## Task details
Please repeat the lines below, exactly and only, from the one that holds "Frame 10 of 154" through the one that holds "Source: Video S7".

===== Input records

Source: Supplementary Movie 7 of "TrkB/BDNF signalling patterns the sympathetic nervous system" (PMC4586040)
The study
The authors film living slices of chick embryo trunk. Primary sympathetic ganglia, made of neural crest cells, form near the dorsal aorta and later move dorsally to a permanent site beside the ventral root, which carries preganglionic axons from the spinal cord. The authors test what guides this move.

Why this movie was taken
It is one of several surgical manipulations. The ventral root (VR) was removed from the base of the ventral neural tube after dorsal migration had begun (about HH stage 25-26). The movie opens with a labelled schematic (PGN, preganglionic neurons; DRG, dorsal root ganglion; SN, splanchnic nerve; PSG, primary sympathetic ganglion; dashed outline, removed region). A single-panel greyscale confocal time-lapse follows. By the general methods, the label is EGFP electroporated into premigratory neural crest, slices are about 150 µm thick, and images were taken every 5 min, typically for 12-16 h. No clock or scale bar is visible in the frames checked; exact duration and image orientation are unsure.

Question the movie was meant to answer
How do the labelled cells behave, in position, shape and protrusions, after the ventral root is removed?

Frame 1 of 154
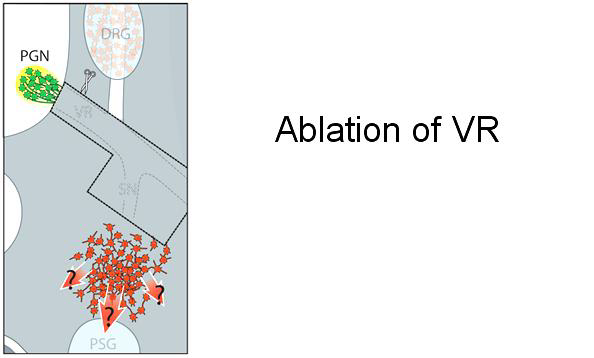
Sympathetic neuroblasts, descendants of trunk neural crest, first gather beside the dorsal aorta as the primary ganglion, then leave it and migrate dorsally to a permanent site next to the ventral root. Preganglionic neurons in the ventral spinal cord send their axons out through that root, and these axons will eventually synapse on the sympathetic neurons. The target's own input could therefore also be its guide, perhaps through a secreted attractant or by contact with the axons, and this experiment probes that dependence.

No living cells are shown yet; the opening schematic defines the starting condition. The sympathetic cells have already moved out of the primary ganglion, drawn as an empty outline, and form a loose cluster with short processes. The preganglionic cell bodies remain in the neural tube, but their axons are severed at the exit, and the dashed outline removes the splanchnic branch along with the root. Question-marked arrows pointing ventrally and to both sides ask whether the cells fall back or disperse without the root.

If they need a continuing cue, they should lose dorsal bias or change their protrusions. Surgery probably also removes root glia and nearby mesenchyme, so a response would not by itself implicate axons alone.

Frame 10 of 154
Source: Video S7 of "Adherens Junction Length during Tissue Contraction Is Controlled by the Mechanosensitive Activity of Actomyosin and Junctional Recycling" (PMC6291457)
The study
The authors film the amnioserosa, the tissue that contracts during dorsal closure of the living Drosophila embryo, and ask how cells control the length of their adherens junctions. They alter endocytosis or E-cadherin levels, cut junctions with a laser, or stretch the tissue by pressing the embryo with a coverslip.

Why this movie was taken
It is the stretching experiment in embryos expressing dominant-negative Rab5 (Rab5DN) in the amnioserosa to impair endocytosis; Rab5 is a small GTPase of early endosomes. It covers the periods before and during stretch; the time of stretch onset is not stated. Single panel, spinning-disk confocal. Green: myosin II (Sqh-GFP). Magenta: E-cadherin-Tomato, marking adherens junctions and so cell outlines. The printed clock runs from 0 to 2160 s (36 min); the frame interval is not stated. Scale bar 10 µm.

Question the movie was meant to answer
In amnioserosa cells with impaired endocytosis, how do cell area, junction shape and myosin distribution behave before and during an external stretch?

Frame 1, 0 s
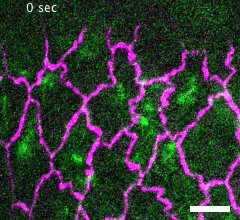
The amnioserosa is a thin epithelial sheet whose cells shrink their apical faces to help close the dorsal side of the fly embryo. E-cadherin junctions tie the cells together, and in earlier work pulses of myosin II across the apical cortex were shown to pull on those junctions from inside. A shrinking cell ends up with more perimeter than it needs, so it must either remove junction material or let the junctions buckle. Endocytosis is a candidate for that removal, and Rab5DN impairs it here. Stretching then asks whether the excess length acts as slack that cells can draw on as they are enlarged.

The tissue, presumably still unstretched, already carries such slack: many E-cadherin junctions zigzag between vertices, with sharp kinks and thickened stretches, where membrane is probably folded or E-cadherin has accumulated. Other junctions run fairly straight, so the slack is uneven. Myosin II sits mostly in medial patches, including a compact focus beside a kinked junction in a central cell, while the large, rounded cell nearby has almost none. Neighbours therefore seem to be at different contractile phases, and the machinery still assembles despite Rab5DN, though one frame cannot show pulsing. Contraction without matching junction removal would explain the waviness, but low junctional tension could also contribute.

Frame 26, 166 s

==========

## Completed task
Frame 10 of 154
Source: Video S7 of "Adherens Junction Length during Tissue Contraction Is Controlled by the Mechanosensitive Activity of Actomyosin and Junctional Recycling" (PMC6291457)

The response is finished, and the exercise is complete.